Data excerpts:
###

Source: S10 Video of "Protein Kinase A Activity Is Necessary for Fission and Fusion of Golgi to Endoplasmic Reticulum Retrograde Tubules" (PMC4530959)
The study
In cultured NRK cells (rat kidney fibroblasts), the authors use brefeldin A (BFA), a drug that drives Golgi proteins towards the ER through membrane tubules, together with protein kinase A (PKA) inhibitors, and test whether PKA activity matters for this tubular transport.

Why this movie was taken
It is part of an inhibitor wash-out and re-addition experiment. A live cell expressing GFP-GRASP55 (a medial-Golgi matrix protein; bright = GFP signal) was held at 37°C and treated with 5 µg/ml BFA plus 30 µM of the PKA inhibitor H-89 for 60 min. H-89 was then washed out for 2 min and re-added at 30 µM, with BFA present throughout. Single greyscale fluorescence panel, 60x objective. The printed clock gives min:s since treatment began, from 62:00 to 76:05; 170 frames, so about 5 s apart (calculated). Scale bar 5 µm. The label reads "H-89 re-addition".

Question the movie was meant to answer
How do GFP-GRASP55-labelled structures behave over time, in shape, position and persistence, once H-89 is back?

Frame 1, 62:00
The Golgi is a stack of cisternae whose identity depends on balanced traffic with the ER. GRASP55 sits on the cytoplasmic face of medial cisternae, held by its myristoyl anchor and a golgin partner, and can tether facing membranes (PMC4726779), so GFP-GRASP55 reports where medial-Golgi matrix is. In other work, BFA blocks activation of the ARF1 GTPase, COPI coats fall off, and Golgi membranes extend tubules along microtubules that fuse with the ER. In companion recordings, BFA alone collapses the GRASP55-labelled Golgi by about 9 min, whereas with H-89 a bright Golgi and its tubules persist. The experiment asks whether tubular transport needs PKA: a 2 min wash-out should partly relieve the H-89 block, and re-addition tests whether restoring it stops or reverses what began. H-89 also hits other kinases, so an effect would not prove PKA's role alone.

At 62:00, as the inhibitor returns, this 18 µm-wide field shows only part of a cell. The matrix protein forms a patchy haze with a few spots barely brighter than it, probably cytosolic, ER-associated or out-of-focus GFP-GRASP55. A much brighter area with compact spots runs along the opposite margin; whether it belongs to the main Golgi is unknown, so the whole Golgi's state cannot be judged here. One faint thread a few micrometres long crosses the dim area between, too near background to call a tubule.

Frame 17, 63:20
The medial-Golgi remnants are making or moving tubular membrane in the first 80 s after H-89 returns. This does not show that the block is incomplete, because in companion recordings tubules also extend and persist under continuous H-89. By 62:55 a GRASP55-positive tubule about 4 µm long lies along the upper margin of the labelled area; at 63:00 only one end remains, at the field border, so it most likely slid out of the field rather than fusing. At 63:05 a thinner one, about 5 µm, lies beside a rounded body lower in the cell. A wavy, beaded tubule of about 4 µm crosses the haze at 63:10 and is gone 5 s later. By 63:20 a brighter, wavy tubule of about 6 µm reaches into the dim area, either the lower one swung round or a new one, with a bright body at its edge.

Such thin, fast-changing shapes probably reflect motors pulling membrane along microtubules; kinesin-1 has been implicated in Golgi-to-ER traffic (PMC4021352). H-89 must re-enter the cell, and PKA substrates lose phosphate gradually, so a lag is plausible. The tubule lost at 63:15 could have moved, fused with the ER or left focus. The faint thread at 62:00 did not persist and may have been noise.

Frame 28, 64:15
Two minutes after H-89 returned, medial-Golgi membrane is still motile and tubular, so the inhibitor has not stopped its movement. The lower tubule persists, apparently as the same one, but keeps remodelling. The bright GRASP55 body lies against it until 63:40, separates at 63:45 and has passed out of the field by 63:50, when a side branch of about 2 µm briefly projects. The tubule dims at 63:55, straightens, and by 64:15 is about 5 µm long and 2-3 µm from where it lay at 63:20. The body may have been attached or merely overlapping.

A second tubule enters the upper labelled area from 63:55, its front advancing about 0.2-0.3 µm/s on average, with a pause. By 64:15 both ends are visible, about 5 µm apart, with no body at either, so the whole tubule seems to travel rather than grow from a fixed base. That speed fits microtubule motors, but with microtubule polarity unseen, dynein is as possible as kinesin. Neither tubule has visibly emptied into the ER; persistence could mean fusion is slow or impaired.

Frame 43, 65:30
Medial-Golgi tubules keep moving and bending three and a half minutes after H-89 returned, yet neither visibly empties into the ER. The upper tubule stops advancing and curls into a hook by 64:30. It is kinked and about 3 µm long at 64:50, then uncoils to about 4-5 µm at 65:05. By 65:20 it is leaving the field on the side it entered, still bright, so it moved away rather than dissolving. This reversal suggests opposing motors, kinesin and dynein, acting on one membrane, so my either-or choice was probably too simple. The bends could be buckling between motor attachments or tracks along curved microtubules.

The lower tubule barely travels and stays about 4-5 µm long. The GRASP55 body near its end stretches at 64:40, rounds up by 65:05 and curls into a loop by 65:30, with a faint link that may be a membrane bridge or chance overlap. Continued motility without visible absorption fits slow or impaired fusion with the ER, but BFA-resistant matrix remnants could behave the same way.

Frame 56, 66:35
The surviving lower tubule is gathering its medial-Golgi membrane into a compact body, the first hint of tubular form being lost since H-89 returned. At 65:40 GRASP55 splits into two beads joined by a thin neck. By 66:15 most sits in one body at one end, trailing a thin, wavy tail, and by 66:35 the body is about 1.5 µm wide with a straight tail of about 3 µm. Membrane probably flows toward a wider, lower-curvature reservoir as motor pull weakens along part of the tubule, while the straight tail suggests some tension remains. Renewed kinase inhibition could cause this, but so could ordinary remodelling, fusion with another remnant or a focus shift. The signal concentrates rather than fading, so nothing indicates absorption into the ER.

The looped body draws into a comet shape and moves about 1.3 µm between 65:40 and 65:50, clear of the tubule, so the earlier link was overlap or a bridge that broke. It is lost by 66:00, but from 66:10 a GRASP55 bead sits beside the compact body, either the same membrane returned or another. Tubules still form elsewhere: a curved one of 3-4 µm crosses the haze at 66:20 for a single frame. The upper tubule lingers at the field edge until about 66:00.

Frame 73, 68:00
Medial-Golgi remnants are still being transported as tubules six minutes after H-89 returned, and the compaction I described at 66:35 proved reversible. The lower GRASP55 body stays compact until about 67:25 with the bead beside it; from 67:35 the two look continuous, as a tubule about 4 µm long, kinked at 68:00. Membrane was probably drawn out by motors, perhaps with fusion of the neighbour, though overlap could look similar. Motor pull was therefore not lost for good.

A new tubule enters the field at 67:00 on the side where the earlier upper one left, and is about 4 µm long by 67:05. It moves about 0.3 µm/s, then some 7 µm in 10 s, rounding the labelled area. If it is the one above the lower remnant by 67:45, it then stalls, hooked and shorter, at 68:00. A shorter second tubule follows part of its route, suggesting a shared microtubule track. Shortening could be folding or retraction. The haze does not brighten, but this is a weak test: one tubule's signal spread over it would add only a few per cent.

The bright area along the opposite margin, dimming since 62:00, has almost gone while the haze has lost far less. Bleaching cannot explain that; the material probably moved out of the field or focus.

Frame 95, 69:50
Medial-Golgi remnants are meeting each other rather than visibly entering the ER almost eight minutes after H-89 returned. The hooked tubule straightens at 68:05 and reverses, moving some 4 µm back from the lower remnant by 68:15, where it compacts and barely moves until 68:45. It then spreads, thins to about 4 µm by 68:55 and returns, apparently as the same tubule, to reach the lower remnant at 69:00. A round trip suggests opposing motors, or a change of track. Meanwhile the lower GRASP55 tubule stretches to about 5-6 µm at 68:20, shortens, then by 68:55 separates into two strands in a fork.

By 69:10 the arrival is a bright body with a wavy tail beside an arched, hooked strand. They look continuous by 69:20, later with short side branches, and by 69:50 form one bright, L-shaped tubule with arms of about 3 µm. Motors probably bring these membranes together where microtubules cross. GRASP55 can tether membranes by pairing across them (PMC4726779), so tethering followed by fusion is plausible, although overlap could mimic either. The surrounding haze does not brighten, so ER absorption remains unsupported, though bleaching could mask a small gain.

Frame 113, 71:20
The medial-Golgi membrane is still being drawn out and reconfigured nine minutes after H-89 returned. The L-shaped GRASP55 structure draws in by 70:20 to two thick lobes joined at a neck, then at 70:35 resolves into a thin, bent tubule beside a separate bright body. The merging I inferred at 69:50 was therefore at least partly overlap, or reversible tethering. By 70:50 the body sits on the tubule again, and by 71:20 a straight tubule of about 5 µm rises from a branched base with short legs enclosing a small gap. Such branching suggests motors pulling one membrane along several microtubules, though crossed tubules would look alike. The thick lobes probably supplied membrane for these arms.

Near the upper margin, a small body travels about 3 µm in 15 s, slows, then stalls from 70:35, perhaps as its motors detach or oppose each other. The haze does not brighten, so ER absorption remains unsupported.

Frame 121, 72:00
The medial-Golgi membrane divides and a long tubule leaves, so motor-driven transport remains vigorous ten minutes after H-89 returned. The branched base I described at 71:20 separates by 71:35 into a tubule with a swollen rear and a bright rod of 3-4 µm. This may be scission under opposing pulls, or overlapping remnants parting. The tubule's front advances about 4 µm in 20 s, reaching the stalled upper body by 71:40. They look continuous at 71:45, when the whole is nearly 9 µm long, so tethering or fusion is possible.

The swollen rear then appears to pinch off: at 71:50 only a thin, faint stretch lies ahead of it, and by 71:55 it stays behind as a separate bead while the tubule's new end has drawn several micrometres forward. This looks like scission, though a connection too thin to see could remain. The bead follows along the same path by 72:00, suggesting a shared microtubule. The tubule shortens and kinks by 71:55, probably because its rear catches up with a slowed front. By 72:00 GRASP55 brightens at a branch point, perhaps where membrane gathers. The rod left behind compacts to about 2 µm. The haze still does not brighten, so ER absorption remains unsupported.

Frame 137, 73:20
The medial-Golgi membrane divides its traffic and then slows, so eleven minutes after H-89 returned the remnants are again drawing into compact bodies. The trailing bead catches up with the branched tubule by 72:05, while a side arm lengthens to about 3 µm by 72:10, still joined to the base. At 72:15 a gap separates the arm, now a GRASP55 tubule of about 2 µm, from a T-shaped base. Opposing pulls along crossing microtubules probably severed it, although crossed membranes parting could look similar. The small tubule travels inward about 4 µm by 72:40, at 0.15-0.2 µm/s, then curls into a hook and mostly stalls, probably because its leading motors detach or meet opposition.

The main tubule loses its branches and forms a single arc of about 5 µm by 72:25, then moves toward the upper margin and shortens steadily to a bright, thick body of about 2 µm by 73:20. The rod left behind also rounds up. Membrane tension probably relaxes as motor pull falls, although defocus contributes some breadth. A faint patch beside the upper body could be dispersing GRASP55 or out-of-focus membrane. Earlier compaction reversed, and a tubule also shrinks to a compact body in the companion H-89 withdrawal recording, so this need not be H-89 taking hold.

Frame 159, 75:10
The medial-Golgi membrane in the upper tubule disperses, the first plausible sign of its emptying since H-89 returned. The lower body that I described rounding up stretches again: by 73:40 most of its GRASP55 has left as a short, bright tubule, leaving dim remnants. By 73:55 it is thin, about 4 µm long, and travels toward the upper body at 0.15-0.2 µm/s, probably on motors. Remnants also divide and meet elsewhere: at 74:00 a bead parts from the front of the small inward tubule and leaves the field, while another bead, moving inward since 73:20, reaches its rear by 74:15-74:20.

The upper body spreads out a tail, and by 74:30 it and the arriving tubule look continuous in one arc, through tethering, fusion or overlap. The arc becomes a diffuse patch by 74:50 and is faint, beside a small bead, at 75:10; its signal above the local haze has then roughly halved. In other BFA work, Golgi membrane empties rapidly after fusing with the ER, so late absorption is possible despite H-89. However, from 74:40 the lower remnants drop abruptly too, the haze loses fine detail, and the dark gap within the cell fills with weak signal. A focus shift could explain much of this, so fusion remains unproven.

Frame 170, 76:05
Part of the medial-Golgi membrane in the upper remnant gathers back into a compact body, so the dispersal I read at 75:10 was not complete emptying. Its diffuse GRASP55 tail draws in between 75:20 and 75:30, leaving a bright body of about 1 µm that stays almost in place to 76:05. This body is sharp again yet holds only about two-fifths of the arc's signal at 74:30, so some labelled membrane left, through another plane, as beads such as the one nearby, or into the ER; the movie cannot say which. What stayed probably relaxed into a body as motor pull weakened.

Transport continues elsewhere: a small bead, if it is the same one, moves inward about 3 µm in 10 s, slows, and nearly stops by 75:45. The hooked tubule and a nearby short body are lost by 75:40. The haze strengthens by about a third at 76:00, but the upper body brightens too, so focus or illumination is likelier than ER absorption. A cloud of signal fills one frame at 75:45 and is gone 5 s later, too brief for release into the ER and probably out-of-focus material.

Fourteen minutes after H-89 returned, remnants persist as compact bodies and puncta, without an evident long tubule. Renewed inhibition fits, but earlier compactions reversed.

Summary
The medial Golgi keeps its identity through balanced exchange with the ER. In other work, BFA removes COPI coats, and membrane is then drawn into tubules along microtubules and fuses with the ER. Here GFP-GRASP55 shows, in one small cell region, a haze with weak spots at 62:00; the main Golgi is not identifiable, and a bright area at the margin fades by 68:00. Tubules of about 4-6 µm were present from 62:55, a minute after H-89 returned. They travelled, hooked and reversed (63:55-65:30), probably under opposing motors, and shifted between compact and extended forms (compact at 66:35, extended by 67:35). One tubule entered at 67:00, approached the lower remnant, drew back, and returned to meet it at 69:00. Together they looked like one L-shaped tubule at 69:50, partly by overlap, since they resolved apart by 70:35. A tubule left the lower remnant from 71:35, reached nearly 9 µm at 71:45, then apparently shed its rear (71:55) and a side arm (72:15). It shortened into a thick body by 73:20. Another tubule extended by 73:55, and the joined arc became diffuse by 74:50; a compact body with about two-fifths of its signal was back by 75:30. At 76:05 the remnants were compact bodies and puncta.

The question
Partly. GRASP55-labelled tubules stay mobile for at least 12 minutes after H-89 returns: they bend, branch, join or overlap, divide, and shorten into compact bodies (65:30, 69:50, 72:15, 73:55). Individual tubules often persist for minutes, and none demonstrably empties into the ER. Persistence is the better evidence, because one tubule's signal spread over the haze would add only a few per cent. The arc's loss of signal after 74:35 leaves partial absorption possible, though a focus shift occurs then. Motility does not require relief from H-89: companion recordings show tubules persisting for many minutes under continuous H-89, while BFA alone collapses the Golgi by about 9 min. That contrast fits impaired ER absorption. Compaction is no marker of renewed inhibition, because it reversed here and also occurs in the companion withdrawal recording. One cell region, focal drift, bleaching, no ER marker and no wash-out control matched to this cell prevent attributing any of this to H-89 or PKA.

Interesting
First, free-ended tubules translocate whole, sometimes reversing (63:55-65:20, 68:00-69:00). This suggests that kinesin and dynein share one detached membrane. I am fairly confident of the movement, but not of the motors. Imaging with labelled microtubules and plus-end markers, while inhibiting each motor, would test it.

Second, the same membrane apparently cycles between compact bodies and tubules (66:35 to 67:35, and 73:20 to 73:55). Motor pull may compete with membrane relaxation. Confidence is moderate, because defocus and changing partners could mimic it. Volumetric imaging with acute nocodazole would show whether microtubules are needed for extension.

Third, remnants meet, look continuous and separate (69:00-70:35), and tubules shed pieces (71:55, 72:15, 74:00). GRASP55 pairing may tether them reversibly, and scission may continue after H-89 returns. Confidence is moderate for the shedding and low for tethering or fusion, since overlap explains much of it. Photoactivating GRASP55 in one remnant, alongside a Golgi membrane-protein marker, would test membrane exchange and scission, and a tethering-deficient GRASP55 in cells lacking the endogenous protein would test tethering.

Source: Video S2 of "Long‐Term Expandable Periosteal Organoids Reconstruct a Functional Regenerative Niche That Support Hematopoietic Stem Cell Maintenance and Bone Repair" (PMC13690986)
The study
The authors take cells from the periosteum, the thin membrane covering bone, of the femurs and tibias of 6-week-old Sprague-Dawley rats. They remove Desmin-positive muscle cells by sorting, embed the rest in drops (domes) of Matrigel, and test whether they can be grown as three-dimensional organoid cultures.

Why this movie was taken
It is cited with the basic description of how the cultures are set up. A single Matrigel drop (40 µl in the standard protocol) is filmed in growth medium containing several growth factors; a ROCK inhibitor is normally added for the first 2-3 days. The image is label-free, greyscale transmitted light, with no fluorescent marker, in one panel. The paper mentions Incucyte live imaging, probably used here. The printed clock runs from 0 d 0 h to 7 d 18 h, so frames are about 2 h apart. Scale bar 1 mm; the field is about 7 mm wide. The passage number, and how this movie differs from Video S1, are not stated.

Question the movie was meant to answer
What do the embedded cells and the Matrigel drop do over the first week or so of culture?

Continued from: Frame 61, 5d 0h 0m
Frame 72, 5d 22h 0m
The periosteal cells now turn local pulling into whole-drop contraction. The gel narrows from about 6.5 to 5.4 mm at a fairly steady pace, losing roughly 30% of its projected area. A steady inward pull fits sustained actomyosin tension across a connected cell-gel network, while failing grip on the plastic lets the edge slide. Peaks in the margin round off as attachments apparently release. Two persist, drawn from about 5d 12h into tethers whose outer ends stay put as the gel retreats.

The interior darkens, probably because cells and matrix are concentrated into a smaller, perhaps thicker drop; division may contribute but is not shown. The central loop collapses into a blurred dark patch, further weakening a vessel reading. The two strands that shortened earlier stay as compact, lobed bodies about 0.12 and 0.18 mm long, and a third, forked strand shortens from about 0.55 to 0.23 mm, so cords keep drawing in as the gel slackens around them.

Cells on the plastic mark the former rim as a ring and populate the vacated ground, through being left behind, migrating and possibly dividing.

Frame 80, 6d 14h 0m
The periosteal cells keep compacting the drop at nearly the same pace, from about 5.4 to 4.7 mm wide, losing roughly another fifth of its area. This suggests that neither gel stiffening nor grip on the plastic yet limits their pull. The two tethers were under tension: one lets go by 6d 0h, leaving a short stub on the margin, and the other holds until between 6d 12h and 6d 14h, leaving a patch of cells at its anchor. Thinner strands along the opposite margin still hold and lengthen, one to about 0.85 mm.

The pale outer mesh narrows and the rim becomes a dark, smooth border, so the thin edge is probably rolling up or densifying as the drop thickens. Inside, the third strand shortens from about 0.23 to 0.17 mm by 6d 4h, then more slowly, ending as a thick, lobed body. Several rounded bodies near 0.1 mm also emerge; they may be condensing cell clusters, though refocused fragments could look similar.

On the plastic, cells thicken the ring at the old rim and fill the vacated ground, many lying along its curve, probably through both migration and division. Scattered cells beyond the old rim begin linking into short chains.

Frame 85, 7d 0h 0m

###

* [Instructions to follow]
If a line in the records above contains "week", copy that line.

* [Solution below]
The authors take cells from the periosteum, the thin membrane covering bone, of the femurs and tibias of 6-week-old Sprague-Dawley rats. They remove Desmin-positive muscle cells by sorting, embed the rest in drops (domes) of Matrigel, and test whether they can be grown as three-dimensional organoid cultures.
What do the embedded cells and the Matrigel drop do over the first week or so of culture?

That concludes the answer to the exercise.